[MATERIAL PROVIDED]
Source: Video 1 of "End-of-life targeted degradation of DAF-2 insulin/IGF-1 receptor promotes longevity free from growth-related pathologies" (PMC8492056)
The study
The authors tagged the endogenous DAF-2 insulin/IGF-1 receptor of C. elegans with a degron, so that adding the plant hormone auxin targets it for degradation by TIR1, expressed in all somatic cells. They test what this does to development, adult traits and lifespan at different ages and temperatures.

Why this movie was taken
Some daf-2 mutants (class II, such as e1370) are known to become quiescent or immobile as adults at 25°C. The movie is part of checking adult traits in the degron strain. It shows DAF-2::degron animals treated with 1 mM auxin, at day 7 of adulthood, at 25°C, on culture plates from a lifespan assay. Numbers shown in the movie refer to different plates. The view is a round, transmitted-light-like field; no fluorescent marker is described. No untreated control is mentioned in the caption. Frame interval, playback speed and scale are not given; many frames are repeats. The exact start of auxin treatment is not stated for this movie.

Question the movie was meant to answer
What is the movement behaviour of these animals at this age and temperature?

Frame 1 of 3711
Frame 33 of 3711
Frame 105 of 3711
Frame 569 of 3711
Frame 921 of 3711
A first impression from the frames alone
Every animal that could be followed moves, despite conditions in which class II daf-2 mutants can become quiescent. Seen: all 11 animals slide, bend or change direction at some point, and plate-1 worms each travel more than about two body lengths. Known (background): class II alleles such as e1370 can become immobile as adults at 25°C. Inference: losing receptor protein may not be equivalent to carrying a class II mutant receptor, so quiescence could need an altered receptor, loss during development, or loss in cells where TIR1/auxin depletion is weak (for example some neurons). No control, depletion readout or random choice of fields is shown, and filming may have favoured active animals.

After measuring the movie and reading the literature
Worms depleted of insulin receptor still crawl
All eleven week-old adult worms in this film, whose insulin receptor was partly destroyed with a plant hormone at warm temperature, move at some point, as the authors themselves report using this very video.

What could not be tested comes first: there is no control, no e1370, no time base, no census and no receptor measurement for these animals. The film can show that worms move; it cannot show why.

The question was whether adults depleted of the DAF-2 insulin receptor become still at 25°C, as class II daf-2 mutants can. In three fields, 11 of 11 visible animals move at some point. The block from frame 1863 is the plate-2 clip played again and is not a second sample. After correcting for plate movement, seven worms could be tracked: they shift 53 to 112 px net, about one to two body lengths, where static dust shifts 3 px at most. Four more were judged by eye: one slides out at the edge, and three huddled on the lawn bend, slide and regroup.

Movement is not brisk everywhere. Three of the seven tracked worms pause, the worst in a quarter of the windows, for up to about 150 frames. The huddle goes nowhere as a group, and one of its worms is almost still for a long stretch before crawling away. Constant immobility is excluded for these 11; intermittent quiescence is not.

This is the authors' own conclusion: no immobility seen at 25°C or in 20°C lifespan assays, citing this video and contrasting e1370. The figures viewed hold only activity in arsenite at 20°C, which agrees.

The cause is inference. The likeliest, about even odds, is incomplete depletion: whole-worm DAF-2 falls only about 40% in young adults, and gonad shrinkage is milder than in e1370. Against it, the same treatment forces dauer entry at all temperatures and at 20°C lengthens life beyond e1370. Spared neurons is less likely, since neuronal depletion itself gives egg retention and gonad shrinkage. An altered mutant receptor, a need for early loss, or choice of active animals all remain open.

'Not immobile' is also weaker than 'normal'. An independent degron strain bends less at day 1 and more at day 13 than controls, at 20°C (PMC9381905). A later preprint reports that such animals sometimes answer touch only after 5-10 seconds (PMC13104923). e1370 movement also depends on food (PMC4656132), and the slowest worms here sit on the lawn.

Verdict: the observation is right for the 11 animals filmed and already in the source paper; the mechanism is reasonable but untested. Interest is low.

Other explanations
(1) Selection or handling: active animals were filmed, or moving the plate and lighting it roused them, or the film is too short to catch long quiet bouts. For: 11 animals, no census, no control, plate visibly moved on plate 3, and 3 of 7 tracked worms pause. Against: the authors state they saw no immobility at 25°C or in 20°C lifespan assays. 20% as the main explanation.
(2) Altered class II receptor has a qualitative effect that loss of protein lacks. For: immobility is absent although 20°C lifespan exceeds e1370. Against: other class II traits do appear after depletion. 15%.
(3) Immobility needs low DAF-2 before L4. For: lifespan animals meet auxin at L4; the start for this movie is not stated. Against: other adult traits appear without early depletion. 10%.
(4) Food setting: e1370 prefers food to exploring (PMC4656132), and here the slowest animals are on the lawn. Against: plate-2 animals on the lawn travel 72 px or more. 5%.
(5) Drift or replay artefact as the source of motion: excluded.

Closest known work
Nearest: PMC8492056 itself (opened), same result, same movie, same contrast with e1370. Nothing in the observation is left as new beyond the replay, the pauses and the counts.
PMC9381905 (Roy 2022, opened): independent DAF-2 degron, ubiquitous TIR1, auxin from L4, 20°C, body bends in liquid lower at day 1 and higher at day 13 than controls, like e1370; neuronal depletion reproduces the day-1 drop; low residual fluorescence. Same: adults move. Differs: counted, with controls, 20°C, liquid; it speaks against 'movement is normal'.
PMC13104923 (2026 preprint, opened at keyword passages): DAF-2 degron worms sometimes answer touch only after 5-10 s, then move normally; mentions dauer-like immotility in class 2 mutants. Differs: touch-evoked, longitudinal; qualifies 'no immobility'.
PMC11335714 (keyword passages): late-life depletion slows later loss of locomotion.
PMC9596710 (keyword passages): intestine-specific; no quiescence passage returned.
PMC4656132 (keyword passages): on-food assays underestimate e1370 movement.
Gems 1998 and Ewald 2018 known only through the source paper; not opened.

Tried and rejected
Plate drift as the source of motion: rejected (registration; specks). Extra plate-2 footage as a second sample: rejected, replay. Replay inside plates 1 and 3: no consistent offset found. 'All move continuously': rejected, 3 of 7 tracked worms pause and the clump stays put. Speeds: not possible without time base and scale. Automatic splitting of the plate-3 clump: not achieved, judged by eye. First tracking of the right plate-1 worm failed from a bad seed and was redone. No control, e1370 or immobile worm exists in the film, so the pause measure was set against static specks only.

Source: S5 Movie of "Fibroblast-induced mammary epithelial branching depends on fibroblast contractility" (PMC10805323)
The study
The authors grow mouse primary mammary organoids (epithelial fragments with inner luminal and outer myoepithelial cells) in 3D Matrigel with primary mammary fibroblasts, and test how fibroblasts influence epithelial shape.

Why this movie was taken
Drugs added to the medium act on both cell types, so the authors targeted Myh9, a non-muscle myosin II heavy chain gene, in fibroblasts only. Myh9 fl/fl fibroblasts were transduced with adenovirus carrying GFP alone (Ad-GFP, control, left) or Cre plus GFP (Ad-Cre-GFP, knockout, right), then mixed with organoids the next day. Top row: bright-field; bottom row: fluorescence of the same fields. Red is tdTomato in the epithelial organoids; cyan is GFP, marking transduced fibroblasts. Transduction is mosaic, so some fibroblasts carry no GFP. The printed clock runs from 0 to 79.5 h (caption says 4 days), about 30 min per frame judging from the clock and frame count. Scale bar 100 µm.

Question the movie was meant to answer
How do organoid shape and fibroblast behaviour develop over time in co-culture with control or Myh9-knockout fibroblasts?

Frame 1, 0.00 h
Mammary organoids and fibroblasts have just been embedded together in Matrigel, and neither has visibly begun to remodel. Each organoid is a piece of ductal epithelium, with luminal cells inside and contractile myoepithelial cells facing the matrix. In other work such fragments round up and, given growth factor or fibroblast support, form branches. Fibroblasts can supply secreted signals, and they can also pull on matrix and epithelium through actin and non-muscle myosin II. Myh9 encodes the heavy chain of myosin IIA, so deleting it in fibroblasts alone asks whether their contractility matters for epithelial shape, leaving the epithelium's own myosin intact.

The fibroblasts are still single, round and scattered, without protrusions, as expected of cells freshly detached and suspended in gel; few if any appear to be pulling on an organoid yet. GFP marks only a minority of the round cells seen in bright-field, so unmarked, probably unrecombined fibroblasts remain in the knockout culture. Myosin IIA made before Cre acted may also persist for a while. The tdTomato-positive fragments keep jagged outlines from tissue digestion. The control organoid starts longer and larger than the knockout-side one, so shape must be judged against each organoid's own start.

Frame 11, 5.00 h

[EXERCISE DESCRIPTION]
Out of the material above, gather each line where "degradation" appears.

[ANSWER TO THIS EXERCISE]
Source: Video 1 of "End-of-life targeted degradation of DAF-2 insulin/IGF-1 receptor promotes longevity free from growth-related pathologies" (PMC8492056)
The authors tagged the endogenous DAF-2 insulin/IGF-1 receptor of C. elegans with a degron, so that adding the plant hormone auxin targets it for degradation by TIR1, expressed in all somatic cells. They test what this does to development, adult traits and lifespan at different ages and temperatures.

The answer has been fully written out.